%%
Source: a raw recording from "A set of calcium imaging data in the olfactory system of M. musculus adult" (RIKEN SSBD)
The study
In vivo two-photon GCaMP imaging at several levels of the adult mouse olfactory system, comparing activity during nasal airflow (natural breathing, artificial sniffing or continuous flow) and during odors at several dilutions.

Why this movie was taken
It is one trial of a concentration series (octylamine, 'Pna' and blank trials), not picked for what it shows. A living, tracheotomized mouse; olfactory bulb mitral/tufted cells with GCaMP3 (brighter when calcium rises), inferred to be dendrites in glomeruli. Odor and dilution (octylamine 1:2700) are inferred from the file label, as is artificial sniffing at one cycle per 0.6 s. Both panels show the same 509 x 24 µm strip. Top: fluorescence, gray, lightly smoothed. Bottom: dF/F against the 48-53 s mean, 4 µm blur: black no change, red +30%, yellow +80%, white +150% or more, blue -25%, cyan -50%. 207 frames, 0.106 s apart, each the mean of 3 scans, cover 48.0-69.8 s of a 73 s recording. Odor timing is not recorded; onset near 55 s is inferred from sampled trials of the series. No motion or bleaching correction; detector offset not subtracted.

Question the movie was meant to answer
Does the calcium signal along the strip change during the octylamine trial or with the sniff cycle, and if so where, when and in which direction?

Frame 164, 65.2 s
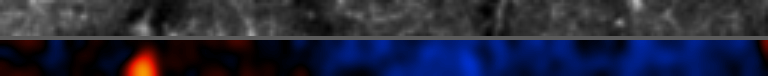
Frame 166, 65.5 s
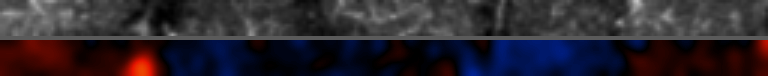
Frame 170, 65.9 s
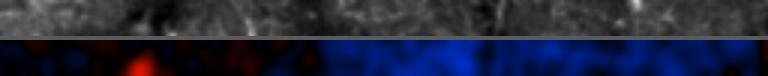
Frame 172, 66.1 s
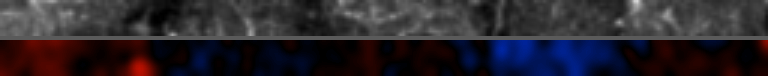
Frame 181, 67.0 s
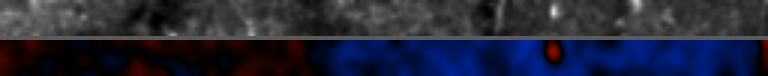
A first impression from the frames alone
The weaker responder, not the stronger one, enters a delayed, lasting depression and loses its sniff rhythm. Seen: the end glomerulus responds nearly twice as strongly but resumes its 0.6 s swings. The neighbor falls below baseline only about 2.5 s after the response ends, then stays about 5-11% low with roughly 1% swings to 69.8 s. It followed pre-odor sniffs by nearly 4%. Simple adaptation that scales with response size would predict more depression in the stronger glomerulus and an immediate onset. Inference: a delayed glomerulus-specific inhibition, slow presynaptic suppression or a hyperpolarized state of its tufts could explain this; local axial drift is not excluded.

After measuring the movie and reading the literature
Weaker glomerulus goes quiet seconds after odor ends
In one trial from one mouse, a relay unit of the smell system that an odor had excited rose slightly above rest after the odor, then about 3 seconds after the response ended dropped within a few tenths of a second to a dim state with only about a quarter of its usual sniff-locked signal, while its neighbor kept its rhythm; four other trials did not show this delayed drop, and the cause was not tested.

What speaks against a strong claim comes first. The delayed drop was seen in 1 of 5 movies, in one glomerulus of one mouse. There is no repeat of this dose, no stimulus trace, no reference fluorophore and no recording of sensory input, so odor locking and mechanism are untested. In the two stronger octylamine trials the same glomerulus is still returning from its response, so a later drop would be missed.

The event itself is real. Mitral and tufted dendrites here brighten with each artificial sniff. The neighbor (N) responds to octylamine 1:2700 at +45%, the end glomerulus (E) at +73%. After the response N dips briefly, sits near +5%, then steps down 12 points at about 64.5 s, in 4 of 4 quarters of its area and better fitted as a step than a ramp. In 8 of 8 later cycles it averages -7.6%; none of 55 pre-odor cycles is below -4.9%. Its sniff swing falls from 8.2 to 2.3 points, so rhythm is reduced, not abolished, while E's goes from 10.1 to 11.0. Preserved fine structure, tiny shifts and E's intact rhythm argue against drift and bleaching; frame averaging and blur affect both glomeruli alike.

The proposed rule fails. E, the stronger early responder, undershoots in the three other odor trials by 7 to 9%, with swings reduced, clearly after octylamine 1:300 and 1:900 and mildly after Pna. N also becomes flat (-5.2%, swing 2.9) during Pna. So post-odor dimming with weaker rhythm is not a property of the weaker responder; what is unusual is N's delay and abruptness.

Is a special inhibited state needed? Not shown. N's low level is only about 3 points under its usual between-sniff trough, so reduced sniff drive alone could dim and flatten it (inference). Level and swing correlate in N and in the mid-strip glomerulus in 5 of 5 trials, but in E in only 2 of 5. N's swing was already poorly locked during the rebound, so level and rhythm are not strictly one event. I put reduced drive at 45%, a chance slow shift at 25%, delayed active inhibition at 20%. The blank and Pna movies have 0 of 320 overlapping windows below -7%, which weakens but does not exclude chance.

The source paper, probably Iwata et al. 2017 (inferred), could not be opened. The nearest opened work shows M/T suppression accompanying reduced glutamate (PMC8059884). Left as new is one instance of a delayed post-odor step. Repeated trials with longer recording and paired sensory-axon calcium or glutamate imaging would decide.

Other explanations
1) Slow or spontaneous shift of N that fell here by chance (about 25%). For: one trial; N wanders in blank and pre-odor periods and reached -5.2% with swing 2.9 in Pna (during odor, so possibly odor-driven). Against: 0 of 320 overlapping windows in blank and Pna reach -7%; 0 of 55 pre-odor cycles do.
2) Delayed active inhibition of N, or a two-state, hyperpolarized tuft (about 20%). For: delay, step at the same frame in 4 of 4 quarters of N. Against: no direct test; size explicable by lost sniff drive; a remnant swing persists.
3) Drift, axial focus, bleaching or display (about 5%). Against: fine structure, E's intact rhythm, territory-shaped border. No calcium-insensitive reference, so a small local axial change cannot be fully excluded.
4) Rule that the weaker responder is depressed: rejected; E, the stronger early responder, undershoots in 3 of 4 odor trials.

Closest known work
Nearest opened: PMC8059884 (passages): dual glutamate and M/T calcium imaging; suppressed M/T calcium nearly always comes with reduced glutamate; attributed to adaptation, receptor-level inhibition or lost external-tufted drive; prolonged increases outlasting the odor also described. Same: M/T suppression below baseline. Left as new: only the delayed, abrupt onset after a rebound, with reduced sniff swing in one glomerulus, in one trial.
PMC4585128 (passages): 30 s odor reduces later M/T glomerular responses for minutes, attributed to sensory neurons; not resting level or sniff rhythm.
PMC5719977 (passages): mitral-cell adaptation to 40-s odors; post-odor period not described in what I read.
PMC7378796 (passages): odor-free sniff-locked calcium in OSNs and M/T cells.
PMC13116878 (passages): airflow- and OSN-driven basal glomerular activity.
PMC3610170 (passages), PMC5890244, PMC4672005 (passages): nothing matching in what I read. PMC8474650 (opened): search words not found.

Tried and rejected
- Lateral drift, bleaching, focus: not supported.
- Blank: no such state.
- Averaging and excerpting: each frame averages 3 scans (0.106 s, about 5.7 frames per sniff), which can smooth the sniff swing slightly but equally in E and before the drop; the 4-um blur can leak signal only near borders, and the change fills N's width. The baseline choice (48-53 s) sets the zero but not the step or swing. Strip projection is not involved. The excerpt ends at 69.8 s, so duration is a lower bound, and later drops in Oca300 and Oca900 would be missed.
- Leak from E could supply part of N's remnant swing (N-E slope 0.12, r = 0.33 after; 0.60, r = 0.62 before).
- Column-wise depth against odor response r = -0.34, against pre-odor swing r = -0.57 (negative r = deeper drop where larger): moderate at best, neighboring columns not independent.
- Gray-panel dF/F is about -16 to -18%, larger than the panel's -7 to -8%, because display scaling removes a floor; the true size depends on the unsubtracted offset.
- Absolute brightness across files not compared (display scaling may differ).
%%
%%
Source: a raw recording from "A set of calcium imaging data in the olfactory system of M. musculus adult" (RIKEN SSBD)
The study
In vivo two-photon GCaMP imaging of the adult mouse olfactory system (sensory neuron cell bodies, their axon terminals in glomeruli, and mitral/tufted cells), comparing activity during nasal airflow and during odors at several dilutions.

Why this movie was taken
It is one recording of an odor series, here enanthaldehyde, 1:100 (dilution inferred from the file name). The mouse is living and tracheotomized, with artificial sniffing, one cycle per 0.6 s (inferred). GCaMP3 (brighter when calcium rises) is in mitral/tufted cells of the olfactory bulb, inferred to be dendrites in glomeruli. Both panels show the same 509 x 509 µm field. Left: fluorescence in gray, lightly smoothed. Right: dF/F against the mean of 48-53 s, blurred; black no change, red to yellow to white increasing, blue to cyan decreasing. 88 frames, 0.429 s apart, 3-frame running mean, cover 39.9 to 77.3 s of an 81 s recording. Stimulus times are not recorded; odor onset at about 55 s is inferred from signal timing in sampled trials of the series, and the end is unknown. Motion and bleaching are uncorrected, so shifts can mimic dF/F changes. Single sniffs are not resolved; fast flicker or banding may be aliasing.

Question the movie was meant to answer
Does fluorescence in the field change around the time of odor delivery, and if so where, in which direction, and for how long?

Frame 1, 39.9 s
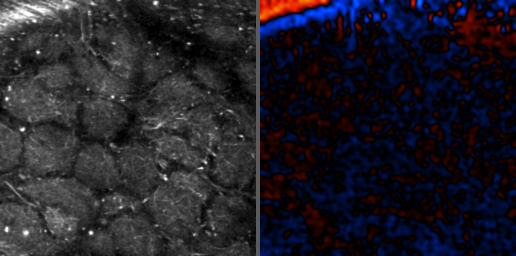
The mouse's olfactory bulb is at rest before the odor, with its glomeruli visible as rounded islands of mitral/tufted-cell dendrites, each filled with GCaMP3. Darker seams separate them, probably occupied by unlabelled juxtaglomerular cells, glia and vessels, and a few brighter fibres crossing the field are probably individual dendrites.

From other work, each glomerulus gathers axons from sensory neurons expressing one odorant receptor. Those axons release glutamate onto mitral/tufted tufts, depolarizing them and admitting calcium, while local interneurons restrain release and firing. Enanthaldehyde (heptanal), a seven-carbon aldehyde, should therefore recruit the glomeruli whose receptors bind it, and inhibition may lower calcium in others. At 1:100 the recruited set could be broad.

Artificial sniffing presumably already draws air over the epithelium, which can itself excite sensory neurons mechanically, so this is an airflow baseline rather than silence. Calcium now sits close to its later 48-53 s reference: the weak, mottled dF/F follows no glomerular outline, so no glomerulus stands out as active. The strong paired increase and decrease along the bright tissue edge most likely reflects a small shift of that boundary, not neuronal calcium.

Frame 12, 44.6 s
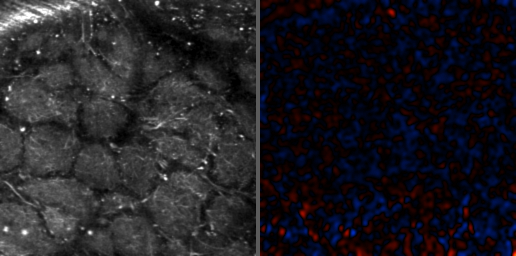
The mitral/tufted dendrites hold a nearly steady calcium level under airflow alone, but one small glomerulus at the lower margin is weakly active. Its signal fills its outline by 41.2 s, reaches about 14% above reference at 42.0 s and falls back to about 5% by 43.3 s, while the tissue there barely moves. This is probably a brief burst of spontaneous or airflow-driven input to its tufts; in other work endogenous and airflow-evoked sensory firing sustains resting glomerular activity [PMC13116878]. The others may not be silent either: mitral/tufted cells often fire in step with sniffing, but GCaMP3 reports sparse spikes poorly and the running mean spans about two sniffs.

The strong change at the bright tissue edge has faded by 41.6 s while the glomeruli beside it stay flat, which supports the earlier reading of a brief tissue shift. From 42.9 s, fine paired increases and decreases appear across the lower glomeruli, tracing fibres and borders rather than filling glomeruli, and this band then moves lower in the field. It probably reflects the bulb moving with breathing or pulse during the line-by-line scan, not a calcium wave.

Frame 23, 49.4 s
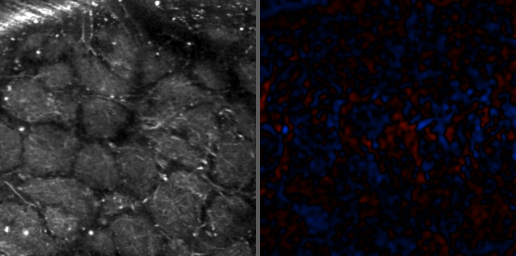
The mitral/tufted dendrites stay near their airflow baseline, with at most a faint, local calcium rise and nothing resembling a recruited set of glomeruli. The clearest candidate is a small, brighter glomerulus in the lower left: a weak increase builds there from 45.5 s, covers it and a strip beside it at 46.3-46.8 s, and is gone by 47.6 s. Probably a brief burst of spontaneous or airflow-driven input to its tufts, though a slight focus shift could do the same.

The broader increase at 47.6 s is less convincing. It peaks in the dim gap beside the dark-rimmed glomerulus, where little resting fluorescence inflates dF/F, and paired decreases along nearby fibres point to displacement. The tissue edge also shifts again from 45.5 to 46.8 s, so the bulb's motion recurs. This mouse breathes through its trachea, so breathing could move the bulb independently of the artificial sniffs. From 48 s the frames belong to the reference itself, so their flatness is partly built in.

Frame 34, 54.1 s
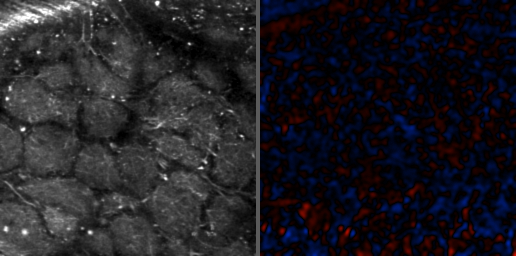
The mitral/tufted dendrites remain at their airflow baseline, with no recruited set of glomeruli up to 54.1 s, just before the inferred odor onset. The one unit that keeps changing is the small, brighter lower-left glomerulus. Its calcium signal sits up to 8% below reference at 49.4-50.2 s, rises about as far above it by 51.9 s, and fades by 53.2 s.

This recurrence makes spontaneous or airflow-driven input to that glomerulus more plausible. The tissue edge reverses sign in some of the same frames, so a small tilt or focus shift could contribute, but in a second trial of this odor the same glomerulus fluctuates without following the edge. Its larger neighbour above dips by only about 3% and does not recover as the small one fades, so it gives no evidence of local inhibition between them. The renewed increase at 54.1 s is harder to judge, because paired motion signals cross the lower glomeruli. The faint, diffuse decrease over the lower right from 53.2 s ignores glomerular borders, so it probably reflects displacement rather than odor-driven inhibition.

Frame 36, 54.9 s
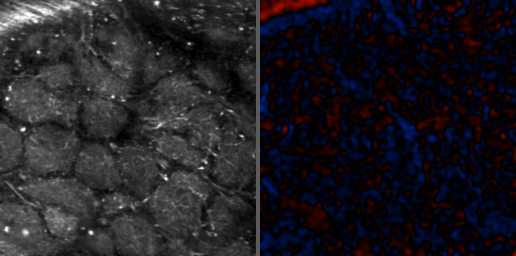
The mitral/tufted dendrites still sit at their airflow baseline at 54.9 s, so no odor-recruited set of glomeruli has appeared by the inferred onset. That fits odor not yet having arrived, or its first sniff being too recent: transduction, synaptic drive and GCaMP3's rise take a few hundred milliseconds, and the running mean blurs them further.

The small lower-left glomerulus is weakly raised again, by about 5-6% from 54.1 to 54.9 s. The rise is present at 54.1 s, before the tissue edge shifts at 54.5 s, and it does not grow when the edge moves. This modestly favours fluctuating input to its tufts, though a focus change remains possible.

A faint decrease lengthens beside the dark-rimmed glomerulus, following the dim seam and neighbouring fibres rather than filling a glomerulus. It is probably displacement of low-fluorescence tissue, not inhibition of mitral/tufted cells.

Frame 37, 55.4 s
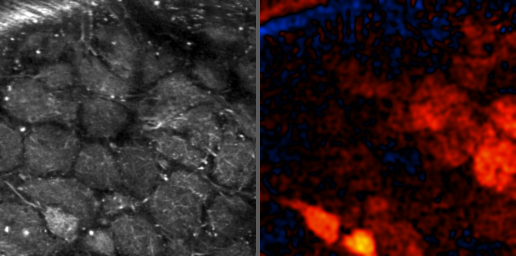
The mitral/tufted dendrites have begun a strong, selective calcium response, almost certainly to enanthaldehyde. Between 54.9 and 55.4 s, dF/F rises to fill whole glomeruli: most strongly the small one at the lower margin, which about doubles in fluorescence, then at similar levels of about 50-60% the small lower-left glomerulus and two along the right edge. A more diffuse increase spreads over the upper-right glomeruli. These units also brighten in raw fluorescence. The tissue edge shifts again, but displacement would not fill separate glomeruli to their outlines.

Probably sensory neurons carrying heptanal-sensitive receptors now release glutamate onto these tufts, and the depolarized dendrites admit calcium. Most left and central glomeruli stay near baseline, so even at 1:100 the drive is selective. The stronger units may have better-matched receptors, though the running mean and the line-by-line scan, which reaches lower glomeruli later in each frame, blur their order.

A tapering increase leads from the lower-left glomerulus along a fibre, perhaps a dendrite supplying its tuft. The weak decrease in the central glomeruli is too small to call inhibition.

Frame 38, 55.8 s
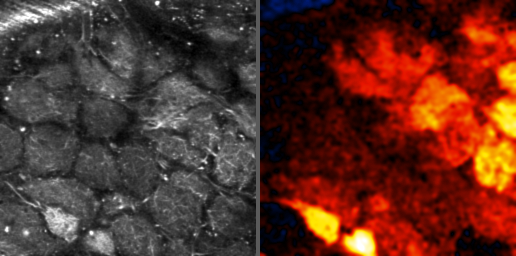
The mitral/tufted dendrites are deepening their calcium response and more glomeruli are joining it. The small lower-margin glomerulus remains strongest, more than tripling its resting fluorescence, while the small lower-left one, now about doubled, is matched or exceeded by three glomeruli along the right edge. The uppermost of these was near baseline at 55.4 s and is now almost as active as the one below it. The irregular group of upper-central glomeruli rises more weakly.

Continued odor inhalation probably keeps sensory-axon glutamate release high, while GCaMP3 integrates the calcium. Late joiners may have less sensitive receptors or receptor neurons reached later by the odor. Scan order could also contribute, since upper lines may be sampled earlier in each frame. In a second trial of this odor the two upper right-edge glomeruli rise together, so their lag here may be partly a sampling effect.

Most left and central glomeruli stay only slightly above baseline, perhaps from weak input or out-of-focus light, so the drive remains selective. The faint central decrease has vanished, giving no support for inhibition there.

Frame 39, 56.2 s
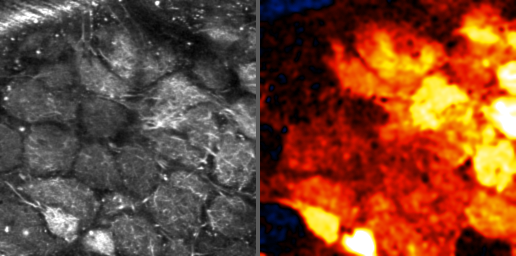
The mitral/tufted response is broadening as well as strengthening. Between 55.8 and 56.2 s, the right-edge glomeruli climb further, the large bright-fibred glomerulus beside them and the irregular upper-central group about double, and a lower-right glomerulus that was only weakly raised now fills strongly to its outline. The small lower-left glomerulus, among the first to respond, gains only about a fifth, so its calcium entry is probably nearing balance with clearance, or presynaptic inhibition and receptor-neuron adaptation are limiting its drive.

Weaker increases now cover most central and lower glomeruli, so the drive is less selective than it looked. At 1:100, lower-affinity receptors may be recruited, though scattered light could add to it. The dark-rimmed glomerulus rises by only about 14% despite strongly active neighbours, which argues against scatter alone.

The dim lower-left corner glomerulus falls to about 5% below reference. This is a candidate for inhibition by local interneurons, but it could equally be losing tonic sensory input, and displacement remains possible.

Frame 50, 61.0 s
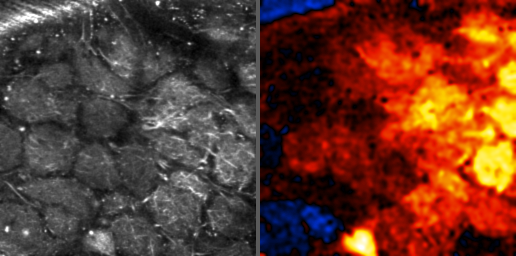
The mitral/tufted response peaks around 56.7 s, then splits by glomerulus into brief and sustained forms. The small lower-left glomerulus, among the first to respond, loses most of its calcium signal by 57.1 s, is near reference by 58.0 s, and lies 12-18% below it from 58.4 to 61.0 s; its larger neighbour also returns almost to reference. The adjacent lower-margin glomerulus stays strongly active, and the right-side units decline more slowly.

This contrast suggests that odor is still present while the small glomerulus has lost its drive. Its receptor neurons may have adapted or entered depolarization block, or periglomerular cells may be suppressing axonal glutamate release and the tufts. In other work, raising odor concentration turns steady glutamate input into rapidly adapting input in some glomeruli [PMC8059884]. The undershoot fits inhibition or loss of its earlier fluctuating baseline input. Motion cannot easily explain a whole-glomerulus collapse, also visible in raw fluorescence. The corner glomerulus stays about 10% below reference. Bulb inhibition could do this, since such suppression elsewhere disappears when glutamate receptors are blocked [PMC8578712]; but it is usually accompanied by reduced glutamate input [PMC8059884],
%%
AIM OF THE EXERCISE: Reproduce, word for word, only the lines in the records above from the line with "Frame 164, 65.2 s" through the line with "Frame 181, 67.0 s", including both ends; omit the pictures.

REPLY TO THE TASK:
Frame 164, 65.2 s
Frame 166, 65.5 s
Frame 170, 65.9 s
Frame 172, 66.1 s
Frame 181, 67.0 s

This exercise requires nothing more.